Dogged by a widening scheduling scandal that first came to light in Phoenix but has now reportedly spread to at least six other VA facilities, Veterans Affairs Secretary Eric Shinseki rebuffed calls for his resignation in Congress this week. He boldly informed a Senate panel, “I intend to continue this mission until I have satisfied [my] goal or I’m told by the commander in chief that my time has been served.” He did, however, say that he’s “mad as hell” about the allegations, so we’ll see if that translates into positive action.
> Update: VA Under Secretary for Health Dr. Robert Petzel was fired Friday, forced to resign before his coming retirement. His head is the first to roll in this widening scandal.

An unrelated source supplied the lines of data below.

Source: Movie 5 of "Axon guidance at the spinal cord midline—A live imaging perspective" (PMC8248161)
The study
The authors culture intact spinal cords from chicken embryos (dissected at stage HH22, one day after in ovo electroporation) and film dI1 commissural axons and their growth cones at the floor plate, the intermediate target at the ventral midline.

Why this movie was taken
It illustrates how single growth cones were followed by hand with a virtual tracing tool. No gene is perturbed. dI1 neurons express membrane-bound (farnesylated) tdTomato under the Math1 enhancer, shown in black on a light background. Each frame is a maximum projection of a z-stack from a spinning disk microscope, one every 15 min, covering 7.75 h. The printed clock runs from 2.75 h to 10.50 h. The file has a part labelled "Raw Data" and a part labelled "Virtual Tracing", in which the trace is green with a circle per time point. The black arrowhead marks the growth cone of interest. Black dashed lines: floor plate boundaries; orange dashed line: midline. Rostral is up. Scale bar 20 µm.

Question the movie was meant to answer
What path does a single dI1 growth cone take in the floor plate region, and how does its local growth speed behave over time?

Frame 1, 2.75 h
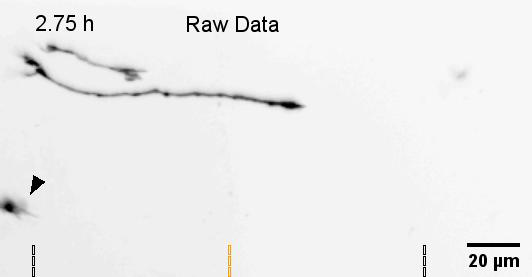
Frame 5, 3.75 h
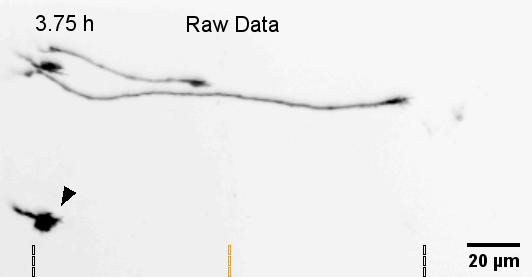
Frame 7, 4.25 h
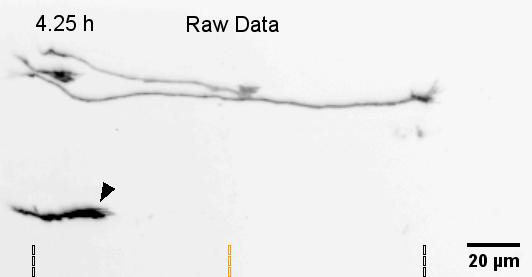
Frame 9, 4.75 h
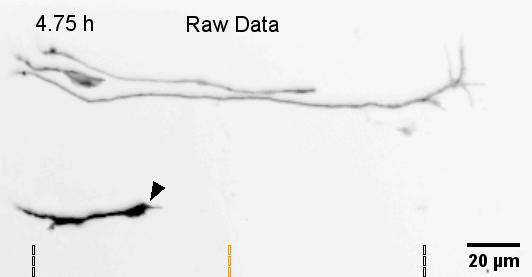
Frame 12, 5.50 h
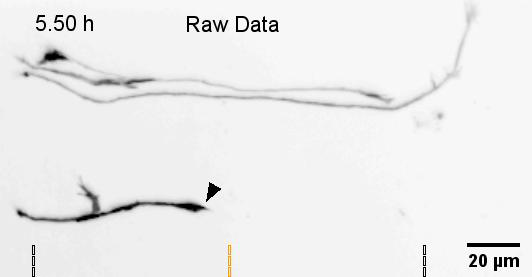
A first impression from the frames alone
A faint, shape-changing granular body wanders into the floor plate against the direction of axon growth. Seen: a pale patch attached to no axon recurs in nearly every frame. It starts roughly 13 µm outside the contralateral border, lies near that border at 4-6 h, and reaches about 30 µm past the midline by 8 h. From 9 h it jumps back and forth by tens of µm. Its outline changes between frames, and it often looks like a cluster of puncta. The notes never mention it, and axon growth does not explain it. Inference: persistence, shape change and net displacement fit a motile cell, perhaps an early macrophage or microglial precursor carrying engulfed tdTomato-labelled membrane, or another migrating cell. If so, the floor plate is patrolled while axons cross it. Drifting debris, or several unrelated fragments, remains possible.

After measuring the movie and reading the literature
A speckled roaming body near the crossing axons
In two of five chick spinal cord recordings examined, a small body attached to no axon wanders across the region where axons cross the midline and changes shape much as a crawling cell would, but nothing shows what it is or whether it lies inside the tissue or just beneath it.

Whether this is a macrophage, whether it lies inside the floor plate, and whether it has eaten axon membrane are all untested: the files hold no marker, nucleus or depth. The one test of directed entry that could be run came out negative.

What is seen is narrower but real. A core of a few micrometres with fainter granules around it, attached to no axon, can be followed in 29 of 29 frames from 2.75 to 9.75 h. It stands 36-65 grey levels above background, where an empty stretch gives under 5 in 20 of 24 frames and 9-15 in four. Positions were seeded by eye, and an unseeded detector missed the core in 8 frames. A static dot barely moves in frames 9-29. Shuffling frame order lengthens the typical step almost fourfold, so this is one coherent series, though eye seeding helps that result.

The body starts about 14 µm outside the contralateral border and is 33 µm past the midline at 8 h, as reported. It usually moves 7 µm per 15 min, which is growth-cone speed, with jumps of 13-27 µm throughout and not only after 9 h. Travelling 'against axon growth' is not distinguishable from an undirected walk (p = 0.33).

Enlarged, its granule strings lengthen, swing and withdraw, which passive debris in agarose-embedded tissue should not do. Movie 4 adds one clear case: a compact body with a thin tail that reverses repeatedly and covers up to 48 µm in 15 min, with its last three positions read by eye; a faint speckled series there is less certain. The two clear bodies look different and need not be one cell type. In all, 2 of 5 recordings show such a body; the others are crowded or were only sampled.

The best explanation is a crawling cell (about 75%), perhaps a macrophage or ameboid microglial precursor (about 50%). Granular label suggests swallowed material, because a cell making the farnesylated reporter should be outlined; that is inference, and caspase staining is very low in these cords. With meninges attached and only projections shown, the cell may be crawling beneath the floor plate. 'Patrolling' is not established.

The paper does not mention the body; Figure 7g shows it unlabelled. The nearest review, PMC10213237, already places such precursors in early chick CNS and ventral mouse cord. What remains new is only this live view during crossing. Depth, minute-scale imaging and a macrophage stain would decide.

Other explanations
1. A cell in the attached ventral meninges or at the agarose surface, not in floor plate tissue. For: meninges are kept and stain intact, the cord lies ventral side down, and the projection hides depth. Against: nothing measured. About 50% given that it is a cell.
2. Passive debris or drifting axon fragments. For: faint, granular, undirected walk, dissected tissue. Against: agarose embedding, static dot, granule strings that extend and withdraw, tail in Movie 4. About 15%.
3. Several unrelated fragments linked by eye. For: seeds by eye, 8 of 29 cores missed by the unseeded detector. Against: permutation test. About 7% for Movie 5; higher for the faint Movie 4 series.
4. Another labelled migrating cell (neural crest, endothelial, blood, ectopically electroporated). For: no marker; the compact Movie 4 body could be one. Against: Movie 5 label is granular, not membrane-wide. About 20%.
5. Autofluorescent granules in a phagocyte. Untested; leaves the cell reading intact but removes engulfment.
6. Stage drift or repeated frames: not supported.

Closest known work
Nearest: PMC10213237 (opened at passages), review of embryonic microglia. It cites macrophage progenitors in the chick fourth ventricle and later the spinal cord (Cuadros 1993), ameboid cells in early chick roof plate (Kawaguchi 1980), and microglia in mouse spinal cord from E11.5, entering the ventral marginal zone along radial glia at E13.5 (Rigato 2011). Same: cell class, early CNS, ventral cord in mouse, motility. Differs: the passages read do not film such cells at the chick floor plate during commissural crossing.
PMC10816009 (opened at passages), review: avian precursors invade through the pial basal lamina before vascularisation; amoeboid microglia cluster near dying dorsal root terminals in mouse. Differs: other sites, no crossing axons filmed.
PMC8248161 (opened): the source; does not mention the bodies.
Cuadros, Kawaguchi and Rigato primary papers were not opened. Nine searches returned no closer paper.
Left as new: only the live view of unattached motile bodies at the chick floor plate while dI1 axons cross, identity unknown.

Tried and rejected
Directed migration into the floor plate: came out negative, p = 0.33 and 0.14. Stage or tissue drift: rejected with a static dot for frames 9-29. Repeated raw frames: none. Unrelated fragments: permutation test, with the caveat of eye seeding; the unseeded detector missed the core in 8 of 29 frames. Red-green coincidence in Movie 1: the detector mostly caught growth cones and dense axons, uninformative. A green beaded strand with a pale disc in Movie 1 looks like an axon with a spread end and was not counted. Specks in Movie 2 frames 7-10 are too brief to follow. Movie 26 was viewed only at alternate frames of its first half and is crowded.

As one of Obama’s original appointees, Shinseki has overseen the VA since before its 14-day wait-list metric for patients was established three years ago. The metric determined that a patient should be seen no more than two weeks from his or her initial call, but the two-week goal has been ignored by a growing number of VA facilities. In fact, a VA office in Gainsville, Florida, was just found to have a secret wait list full of 200 veterans.
Also troubling are the harmful cost-cutting measures allegedly being implemented on Shinseki’s watch. A whistleblower who formerly worked for a newly created Texas VA center found problems with the new facility’s HVAC system and backup generator that endangered a sterile surgical environment, but more disturbing still was a course of care that called for three positive fecal screenings before allowing for a colonoscopy. Dr. Richard Krugman, the whistleblower, says such delays can cost lives, because, “By the time that you do the colonoscopies on these patients, you went from a stage 1 to a stage 4 [colorectal cancer], which is basically inoperable.” Patients would then perhaps die at home or in a private hospital, off the VA records.
Krugman says the same Texas facility deleted 1,800 orders for service to eliminate a backlog and pass an inspection. Evidently, he blew the whistle on one too many things, however, as he was put on administrative leave before being fired in 2012.
Shinseki’s agency obviously has its hands full with this investigation, so Barack Obama has enlisted Deputy Chief of Staff Rob Nabors to assist the probe. Shinseki welcomed Nabors as “a fresh set of eyes.” As its mission, the VA sets 230,000 appointments a day and faces pressure from both ends: Vietnam-era veterans who are now facing the ailments of old age as they reach their sixties and seventies, coupled with the needs of younger veterans returning from Afghanistan and Iraq.
As we’ve said before, the problems that plague the VA are surely a harbinger of things to come for the overall health care system under ObamaCare. Its big problem is how to fund care for older and sicker people with few younger and healthier individuals willing to pay a higher premium. But the failures at the VA are practically inherent to any bureaucracy – ineptitude, indifference and self-protection are baked into the cake. It sure would be helpful if a “fresh set of eyes” also looked at the current American health care system.